= Giovanni Malipiero =

Italian opera singer

Giovanni Malipiero (photo with dedication)

Giovanni Malipiero (20 April 1906 - 10 April 1970) was an operatic tenor who enjoyed a prominent career on stage and on radio in his native Italy during the 1930s and 1940s.

==Career and recorded legacy==
Malipiero was born in Padua, Italy, where he also studied singing. Lonigo, near Vicenza, was the scene of his professional debut in 1930, as the Duke of Mantua in Verdi's Rigoletto. The following year he sang the same role at the Teatro Ponchielli in Cremona. This performance marked the true start of his career as a leading artist.

The fine quality of Malipiero's lyric voice soon attracted the attention of impresarios, and he was invited to sing at principal venues throughout Italy, including the Teatro Costanzi in Rome, La Fenice in Venice and the Verona Arena. Other major Italian cities that heard him sing were Naples, Parma, Turin and Genoa, and he travelled also to Monaco.

In 1937, he made the first of what would prove to be many appearances at Italy's foremost opera house, the Teatro alla Scala in Milan, as Ramiro in Rossini's La cenerentola. Nine years later, following World War II, he took part in an historic concert held to mark the re-opening of La Scala, performing under the baton of Arturo Toscanini.

Much admired in parts written by the bel canto composers Rossini, Donizetti and Bellini, Malipiero was also acclaimed for his performances in Verdi's La traviata, Falstaff and Rigoletto. Other Italian operas in which he sang with considerable successes included Puccini's La bohème, Manon Lescaut and Gianni Schicchi, and Boito's Mefistofele. He did not ignore French music, either. During the 1930s and 1940s he appeared, for instance, in Offenbach's Les Contes d'Hoffmann, Gounod's Faust, and Massenet's Werther and Le jongleur de Notre-Dame.
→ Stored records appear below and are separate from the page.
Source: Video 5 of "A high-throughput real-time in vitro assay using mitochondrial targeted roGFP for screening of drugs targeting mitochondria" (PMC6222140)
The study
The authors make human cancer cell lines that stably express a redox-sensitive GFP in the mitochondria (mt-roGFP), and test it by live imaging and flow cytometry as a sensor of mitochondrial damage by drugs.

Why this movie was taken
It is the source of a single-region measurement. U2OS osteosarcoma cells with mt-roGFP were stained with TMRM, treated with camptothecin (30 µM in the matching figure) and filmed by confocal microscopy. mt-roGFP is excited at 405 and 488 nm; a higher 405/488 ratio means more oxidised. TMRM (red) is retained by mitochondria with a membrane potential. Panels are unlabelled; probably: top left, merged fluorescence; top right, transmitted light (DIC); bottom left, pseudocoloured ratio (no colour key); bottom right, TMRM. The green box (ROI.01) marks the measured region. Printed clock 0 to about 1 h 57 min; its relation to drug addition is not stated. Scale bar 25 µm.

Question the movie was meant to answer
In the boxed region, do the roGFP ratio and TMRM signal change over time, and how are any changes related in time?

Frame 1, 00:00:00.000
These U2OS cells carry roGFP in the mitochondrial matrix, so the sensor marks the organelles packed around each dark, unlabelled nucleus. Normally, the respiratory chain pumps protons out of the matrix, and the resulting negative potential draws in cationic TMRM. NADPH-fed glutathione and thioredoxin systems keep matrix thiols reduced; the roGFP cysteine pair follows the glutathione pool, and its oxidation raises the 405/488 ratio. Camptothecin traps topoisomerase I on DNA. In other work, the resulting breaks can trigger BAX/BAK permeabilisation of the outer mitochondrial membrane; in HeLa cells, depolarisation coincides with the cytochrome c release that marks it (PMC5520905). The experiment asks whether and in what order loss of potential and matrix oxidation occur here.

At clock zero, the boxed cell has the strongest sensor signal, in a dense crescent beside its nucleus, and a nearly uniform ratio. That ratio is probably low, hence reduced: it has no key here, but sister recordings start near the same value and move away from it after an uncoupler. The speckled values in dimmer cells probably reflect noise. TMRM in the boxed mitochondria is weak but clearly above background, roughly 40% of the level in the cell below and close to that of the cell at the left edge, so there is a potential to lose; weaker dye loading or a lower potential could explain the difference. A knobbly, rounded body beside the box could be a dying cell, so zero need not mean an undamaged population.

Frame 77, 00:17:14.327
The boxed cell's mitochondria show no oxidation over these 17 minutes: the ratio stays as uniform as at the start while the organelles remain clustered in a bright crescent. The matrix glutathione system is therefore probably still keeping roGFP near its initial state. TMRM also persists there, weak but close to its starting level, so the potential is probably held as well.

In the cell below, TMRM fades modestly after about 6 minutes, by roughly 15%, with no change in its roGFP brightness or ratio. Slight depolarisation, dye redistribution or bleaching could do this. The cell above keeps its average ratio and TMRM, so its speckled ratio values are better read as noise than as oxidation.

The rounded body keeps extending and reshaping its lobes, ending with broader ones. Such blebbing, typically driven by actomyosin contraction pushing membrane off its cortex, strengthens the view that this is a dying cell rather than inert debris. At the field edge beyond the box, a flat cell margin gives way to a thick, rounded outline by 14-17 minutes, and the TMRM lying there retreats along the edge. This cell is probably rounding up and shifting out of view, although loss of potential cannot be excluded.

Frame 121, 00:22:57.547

The political turmoil of the late 1930s, culminating in the outbreak of the six-year-long Second World War, restricted Malipiero's opportunities to establish an international career. He was said to have disliked overseas travel, too, although he did accept engagements to sing in South America. His schedule of performances wound down in the 1950s and he began to assume character parts from the middle of that decade onwards. He retired in 1962 after a final appearance at the Teatro San Carlo, Naples.

Malipiero possessed a clear, bright, well-trained voice with a slightly husky timbre. Italian music critics and audiences of the 1930-1960 period praised his singing style, regarding it as belonging to the elegant 'old school' of pre-verismo vocalism.

He can be heard as Edgardo in a complete recording of Donizetti's Lucia di Lammermoor, with the coloratura soprano Lina Pagliughi in the title role and Ugo Tansini conducting, that was made by Cetra Records at the height of the tenor's powers in 1939. This performance was remastered in 2001 and released on CD by Naxos Records. In 2009, the Preiser label issued a CD devoted to Malipiero. It contains a selection of arias, ranging in compositional date from the bel canto era through to the verismo period, that he recorded in Italy between 1937 and 1941.

Malipiero died 10 days short of his 64th birthday, in Padua.

==Sources==

- Grove Music Online, J.B. Steane, Oxford University Press, April 2008.